#### [What this task involves]
Under this line are the records; write out word for word the part that begins at the line containing "What do Bmal1-/- neurospheres" and ends at the line containing "Frame 22, 21.0 h", and no more.

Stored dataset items
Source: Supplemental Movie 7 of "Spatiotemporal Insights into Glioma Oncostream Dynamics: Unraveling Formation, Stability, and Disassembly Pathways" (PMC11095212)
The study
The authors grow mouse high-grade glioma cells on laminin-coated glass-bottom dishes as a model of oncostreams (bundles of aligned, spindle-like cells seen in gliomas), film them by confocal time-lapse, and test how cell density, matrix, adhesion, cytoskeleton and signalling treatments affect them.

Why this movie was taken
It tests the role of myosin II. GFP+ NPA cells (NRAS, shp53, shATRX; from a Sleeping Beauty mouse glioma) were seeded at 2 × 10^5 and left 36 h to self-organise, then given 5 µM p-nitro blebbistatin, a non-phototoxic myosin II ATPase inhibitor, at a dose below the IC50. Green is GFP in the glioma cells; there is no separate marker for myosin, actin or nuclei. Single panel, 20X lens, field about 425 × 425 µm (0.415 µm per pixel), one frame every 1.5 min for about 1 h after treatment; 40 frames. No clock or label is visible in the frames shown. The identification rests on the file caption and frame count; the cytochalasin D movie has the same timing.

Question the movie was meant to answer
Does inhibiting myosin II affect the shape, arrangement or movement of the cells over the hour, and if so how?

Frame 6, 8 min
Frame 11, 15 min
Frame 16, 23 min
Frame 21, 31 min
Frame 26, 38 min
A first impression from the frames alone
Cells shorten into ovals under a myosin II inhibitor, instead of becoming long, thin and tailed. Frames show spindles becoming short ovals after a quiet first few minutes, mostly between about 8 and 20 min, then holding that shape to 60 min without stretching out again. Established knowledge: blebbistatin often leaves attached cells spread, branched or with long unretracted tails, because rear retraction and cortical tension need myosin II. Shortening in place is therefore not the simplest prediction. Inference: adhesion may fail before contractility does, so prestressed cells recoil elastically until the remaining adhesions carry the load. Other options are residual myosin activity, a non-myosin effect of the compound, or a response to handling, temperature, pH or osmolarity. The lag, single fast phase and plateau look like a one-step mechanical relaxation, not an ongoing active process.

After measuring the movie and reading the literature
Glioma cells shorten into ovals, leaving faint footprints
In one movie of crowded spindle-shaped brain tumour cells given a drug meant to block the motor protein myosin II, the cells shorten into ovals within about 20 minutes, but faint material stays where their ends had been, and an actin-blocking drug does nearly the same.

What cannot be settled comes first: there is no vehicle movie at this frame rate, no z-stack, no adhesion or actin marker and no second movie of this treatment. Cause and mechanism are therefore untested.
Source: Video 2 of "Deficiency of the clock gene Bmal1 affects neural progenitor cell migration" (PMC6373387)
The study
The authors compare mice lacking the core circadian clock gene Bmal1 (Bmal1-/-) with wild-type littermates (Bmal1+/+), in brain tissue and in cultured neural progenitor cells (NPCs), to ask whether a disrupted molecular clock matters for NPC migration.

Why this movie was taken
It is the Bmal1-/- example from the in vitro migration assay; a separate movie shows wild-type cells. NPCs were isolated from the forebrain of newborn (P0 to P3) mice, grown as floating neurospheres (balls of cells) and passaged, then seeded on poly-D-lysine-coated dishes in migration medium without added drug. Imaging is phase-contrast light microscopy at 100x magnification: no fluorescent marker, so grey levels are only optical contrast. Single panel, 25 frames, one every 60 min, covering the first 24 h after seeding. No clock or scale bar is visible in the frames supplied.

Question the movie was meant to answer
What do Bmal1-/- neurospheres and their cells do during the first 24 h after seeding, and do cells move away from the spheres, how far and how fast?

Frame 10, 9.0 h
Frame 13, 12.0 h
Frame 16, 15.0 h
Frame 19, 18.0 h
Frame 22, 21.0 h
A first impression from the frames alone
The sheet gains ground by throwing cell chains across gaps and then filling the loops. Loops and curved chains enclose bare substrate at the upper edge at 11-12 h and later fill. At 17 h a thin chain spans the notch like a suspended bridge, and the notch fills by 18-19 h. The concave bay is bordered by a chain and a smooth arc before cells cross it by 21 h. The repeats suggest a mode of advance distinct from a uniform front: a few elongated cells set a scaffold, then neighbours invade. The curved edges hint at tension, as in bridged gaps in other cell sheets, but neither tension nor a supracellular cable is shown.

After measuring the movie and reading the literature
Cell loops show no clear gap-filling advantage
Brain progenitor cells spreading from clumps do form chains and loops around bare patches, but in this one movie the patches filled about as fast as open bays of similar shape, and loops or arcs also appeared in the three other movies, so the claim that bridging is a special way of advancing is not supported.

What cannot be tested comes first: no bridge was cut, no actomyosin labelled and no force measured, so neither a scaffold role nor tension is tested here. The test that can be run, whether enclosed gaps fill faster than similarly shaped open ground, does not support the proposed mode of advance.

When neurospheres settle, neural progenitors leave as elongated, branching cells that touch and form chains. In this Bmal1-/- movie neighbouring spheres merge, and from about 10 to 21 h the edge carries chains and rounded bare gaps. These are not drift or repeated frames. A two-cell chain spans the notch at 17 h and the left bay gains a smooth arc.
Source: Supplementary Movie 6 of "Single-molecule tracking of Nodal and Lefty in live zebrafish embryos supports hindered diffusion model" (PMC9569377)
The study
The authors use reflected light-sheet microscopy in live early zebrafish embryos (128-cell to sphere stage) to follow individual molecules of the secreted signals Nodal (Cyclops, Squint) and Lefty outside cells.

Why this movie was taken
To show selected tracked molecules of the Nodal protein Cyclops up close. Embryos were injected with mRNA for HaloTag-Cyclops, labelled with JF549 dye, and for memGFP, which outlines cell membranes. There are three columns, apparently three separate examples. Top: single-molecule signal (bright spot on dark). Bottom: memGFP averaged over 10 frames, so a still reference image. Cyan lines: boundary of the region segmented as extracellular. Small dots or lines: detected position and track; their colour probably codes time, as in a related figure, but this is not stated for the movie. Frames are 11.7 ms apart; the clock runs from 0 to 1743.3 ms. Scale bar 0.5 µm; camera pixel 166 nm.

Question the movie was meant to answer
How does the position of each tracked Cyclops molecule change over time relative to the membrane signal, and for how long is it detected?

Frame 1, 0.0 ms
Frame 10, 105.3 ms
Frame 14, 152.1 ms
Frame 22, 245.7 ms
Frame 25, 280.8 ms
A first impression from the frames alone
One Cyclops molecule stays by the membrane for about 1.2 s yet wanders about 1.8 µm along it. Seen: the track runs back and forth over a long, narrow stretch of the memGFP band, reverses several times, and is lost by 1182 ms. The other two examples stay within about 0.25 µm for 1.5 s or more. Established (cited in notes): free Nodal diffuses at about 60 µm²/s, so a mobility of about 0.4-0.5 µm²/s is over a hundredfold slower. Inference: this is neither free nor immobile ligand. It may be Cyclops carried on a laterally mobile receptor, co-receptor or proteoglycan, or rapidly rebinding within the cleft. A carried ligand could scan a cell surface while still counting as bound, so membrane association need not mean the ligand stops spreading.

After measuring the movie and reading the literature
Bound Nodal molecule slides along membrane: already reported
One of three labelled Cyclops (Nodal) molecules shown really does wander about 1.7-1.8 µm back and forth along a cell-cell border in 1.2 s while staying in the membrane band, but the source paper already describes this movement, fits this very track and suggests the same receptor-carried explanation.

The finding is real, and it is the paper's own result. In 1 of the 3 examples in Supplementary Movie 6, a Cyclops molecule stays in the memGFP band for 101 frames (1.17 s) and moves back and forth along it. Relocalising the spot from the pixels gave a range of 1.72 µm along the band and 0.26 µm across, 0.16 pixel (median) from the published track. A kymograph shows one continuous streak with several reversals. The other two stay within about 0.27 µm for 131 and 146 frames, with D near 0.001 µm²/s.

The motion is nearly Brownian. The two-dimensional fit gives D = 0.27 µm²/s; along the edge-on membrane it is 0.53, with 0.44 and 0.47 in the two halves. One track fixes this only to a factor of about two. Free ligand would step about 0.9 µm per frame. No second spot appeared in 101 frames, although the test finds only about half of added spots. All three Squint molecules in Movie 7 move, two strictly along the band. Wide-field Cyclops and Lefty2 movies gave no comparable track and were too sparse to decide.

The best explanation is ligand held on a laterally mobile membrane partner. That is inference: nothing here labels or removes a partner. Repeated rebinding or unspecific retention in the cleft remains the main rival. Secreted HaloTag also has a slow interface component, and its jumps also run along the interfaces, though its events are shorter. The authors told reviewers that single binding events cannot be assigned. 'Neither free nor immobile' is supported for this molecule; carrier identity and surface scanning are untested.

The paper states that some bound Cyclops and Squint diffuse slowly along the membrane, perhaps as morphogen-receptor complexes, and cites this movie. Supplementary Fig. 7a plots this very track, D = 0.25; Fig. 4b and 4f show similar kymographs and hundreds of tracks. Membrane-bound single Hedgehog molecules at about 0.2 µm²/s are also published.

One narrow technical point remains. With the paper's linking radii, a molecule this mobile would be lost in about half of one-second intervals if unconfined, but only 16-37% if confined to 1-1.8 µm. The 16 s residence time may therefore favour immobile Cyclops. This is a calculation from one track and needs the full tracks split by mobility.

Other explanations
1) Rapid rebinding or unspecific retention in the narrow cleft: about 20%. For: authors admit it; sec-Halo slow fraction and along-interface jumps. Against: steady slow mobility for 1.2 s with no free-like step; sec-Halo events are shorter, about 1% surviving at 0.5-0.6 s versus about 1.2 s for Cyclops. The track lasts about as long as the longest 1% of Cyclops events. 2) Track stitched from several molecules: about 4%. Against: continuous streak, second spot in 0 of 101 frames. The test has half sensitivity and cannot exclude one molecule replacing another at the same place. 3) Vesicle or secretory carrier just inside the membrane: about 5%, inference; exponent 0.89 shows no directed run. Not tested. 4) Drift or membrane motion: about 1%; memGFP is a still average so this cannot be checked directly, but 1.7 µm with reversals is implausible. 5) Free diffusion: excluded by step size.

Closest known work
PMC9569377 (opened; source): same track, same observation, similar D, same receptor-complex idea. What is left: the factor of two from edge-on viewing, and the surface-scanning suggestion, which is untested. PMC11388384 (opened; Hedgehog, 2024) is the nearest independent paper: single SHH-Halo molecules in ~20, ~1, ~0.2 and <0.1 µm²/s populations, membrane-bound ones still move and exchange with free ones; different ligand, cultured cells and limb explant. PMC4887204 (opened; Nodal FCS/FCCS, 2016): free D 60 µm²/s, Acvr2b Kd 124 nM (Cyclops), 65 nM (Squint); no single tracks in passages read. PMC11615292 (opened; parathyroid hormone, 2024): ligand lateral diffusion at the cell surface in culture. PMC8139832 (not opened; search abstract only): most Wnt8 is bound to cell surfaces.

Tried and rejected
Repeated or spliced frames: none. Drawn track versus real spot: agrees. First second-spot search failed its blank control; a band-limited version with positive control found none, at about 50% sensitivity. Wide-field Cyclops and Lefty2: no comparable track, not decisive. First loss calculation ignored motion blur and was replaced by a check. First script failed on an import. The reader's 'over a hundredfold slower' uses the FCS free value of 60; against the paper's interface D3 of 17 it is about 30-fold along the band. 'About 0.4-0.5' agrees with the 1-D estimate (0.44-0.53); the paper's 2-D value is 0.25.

#### [Output below]
What do Bmal1-/- neurospheres and their cells do during the first 24 h after seeding, and do cells move away from the spheres, how far and how fast?

Frame 10, 9.0 h
Frame 13, 12.0 h
Frame 16, 15.0 h
Frame 19, 18.0 h
Frame 22, 21.0 h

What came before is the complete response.